L'évolution du leadership a également joué un rôle clé dans la conduite de cette expansion transformative. Lars Magnus Ericsson, le fondateur visionnaire, a commencé à se retirer progressivement de la gestion quotidienne autour du tournant du siècle, prenant sa retraite complète en 1901. Il a transféré le leadership à une nouvelle génération de dirigeants, dont Axel Boström et plus tard Hemming Johansson, qui étaient habiles à gérer une entreprise industrielle internationale en rapide croissance. Ces dirigeants ont continué à souligner l'engagement indéfectible du fondateur envers la qualité de l'ingénierie et l'innovation des produits tout en adoptant simultanément des stratégies plus sophistiquées pour l'efficacité de la fabrication, la finance mondiale et la logistique complexe. L'entreprise est passée d'un atelier dirigé techniquement, bien que très réussi, à une multinationale gérée de manière professionnelle, capable d'entreprendre des projets d'infrastructure à grande échelle et pluriannuels à travers des paysages culturels et économiques divers. Cette maturation organisationnelle a été cruciale pour soutenir la croissance et gérer la complexité d'une opération véritablement mondiale, passant du génie individuel à l'excellence institutionnalisée.

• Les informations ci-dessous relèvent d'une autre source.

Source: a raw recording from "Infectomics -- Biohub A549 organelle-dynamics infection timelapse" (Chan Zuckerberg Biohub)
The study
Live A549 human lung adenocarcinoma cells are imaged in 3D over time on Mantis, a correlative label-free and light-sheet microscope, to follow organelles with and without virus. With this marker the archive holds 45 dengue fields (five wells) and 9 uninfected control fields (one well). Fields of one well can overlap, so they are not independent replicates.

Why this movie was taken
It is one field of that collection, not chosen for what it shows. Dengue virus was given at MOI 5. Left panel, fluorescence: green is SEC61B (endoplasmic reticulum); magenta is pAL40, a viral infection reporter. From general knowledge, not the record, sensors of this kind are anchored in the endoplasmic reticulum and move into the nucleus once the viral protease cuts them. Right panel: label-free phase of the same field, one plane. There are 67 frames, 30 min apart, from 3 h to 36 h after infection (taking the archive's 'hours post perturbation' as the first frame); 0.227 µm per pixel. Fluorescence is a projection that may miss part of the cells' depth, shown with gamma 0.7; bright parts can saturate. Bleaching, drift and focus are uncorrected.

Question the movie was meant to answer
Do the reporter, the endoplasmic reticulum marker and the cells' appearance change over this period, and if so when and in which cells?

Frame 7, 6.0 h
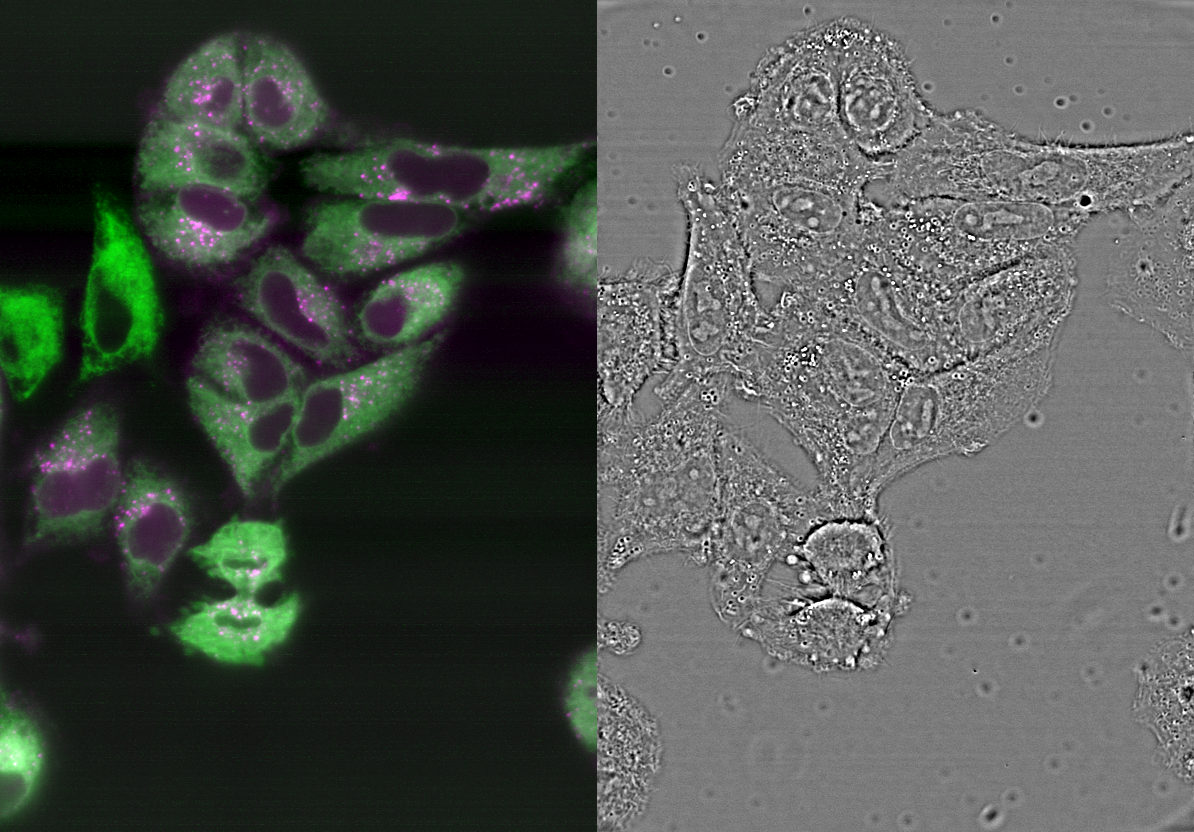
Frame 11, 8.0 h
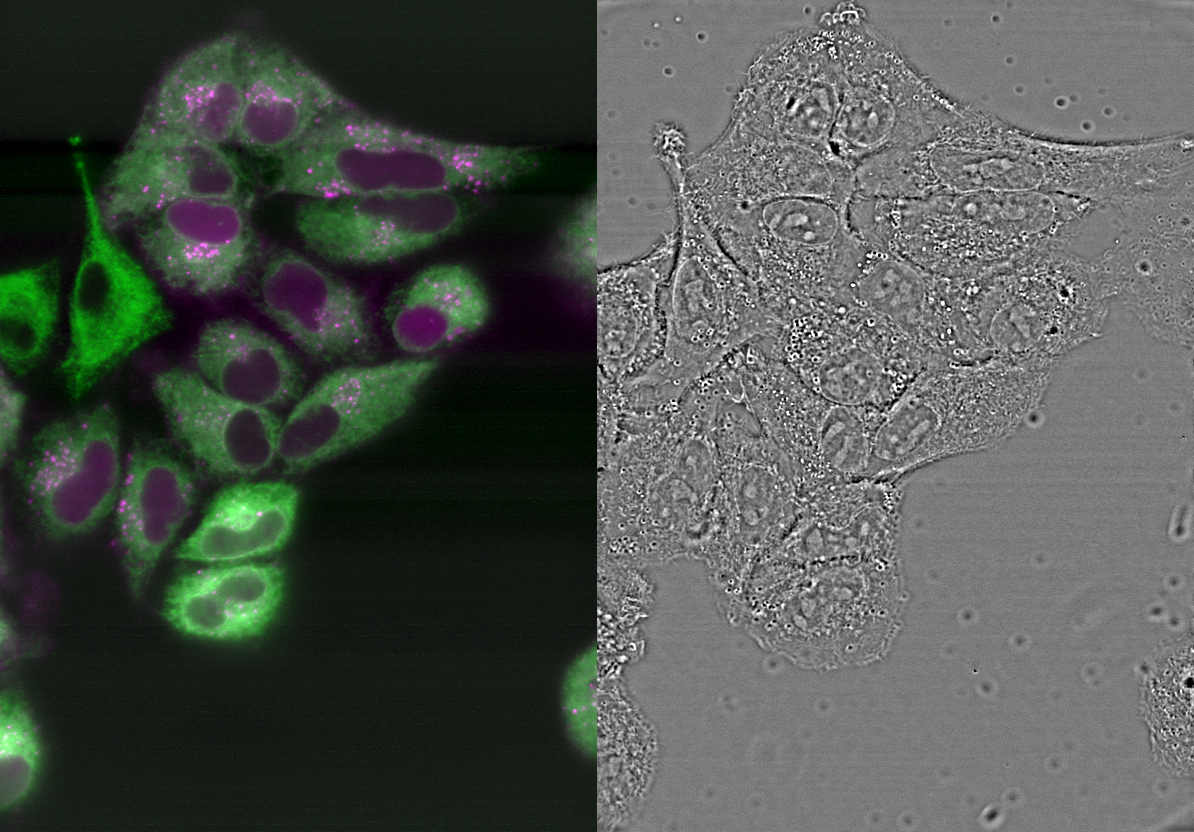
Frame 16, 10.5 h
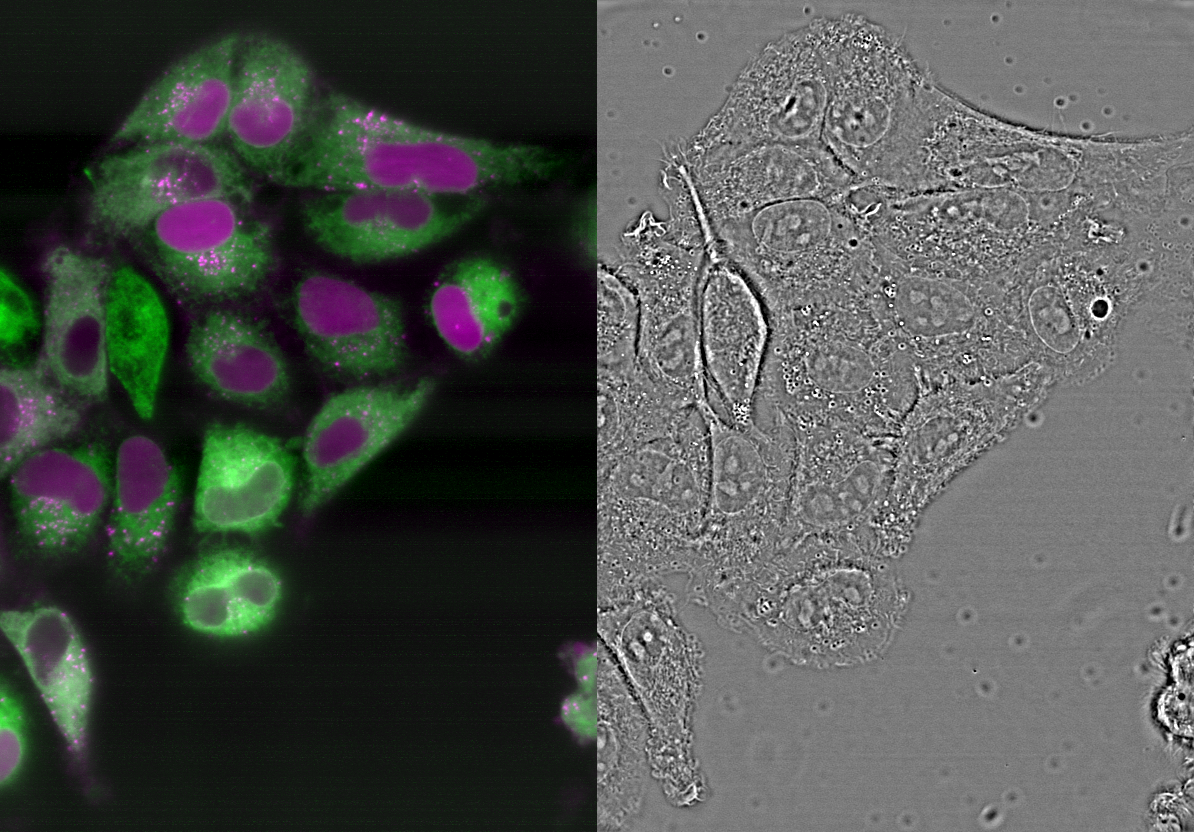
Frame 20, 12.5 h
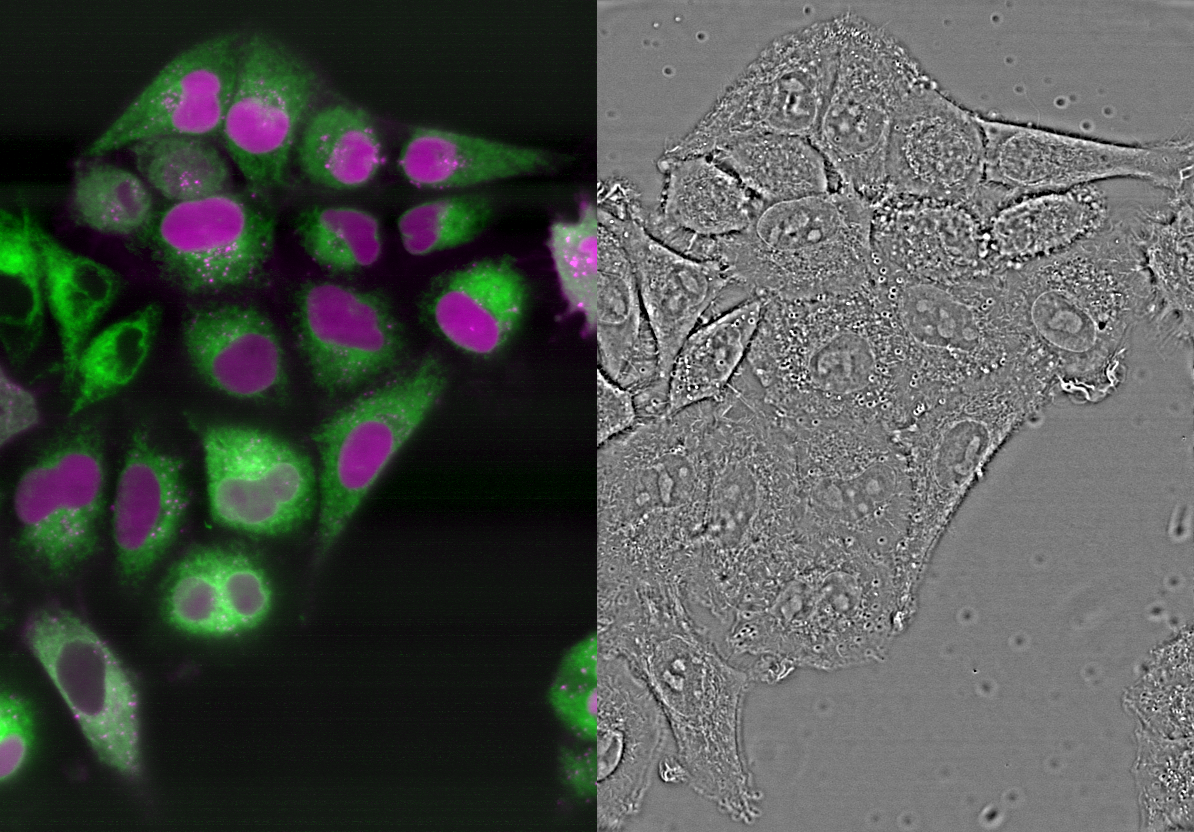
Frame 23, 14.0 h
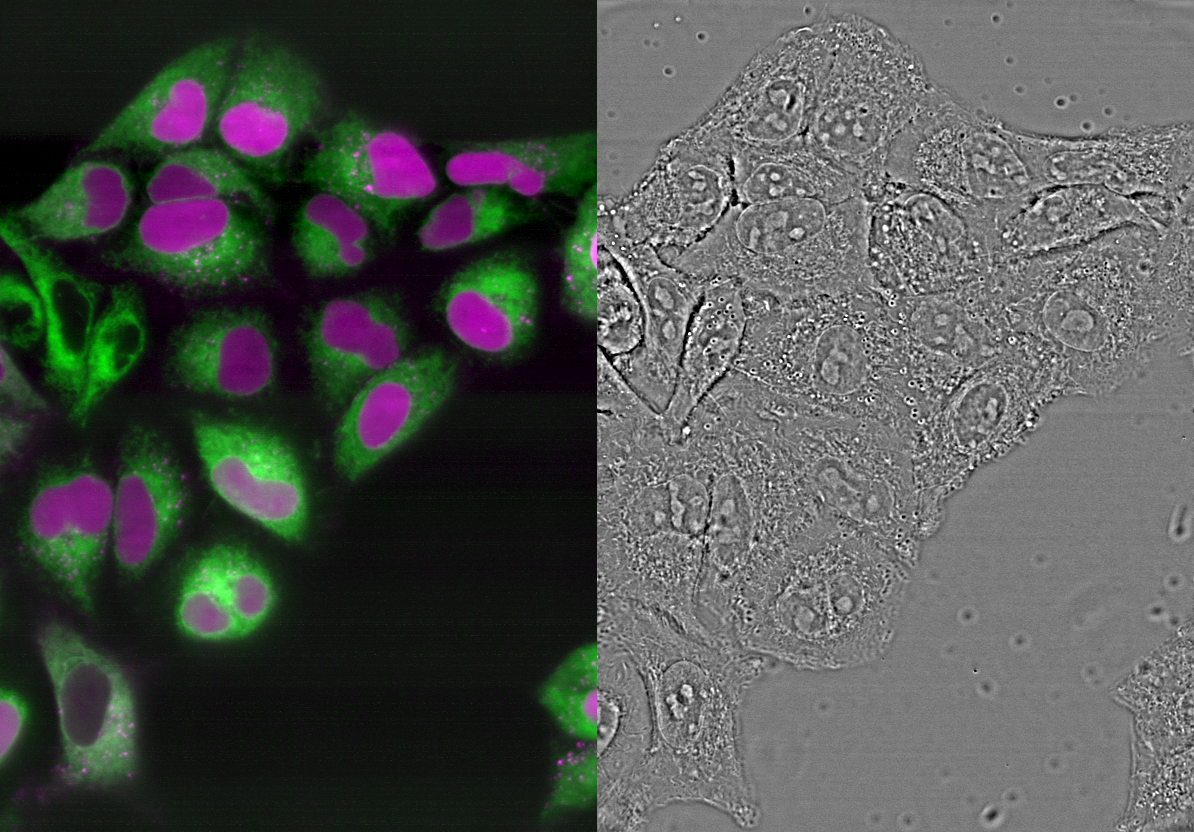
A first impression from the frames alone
Two of the three dim-nucleus cells that die appear to be sisters, so the link between dim reporter and death may be inherited. Seen in frames: following the daughters of the 3.5 h division leads to the upper-cluster cell that fragments at 27-27.5 h and the central cell that fragments at 33 h. The mother already had weak SEC61B at 3 h. Both daughters gain nuclear pAL40 by about 10.5 h, then become clearly dimmer than their neighbours by 18-23 h, well before death. Inference: the notes counted these as independent cells, but a shared inherited state could explain both the dim reporter and the death. Such a state could be low translation or ER capacity, or a heavy early infection received by the mother. The sample is then two lineages rather than three cells, and the order to test is early reporter gain, premature fading, then death.

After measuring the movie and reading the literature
Two dying dim infected cells were sisters
In this dengue movie two of the three faint-reporter cells that died were daughters of one already faint cell, but in the three wells where I traced pairs only 3 of 8 sister pairs with a death lost both cells, so inherited death is not shown.

The pedigree is right. A cell in the middle of the cluster, dim in most places sampled at 3 h, divides in frame 2. Both daughters can be followed: one fragments at 27-27.5 h, the other at 33 h. Their nuclear reporter stops rising by about 15 h at a low level and then declines, while tracked survivors peak at 19-30.5 h. So two of the three dim deaths are one lineage and should not be counted as independent. 'Early gain' is not special: brighter survivors gain as early or earlier.

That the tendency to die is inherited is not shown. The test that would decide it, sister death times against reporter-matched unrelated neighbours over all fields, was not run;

Au début des décennies du 20ème siècle, Ericsson s'était fermement établi comme un acteur majeur sur le marché mondial des télécommunications fixes. Sa marque était synonyme de qualité, de fiabilité et d'innovation à travers les continents. Le vaste réseau de filiales internationales, d'installations de fabrication et de bureaux de vente, couplé à un investissement continu dans la recherche et le développement, a assuré qu'Ericsson ne se contentait pas de réagir aux tendances de l'industrie, mais les façonnait activement grâce à ses contributions technologiques et à ses entrées stratégiques sur le marché. Cette approche globale des infrastructures de télécommunications, allant des équipements d'abonnés sophistiqués aux systèmes de centraux avancés et aux technologies de transmission longue distance, a fourni une plateforme robuste pour une croissance soutenue et a positionné l'entreprise de manière puissante pour la prochaine vague d'évolution technologique, y compris les avancées dans la téléphonie longue distance et l'essor éventuel des communications sans fil au milieu du siècle. La main-d'œuvre d'Ericsson était passée de quelques centaines d'employés dans les années 1890 à plus de 5 000 au début des années 1920, reflétant son expansion mondiale monumentale et son succès industriel.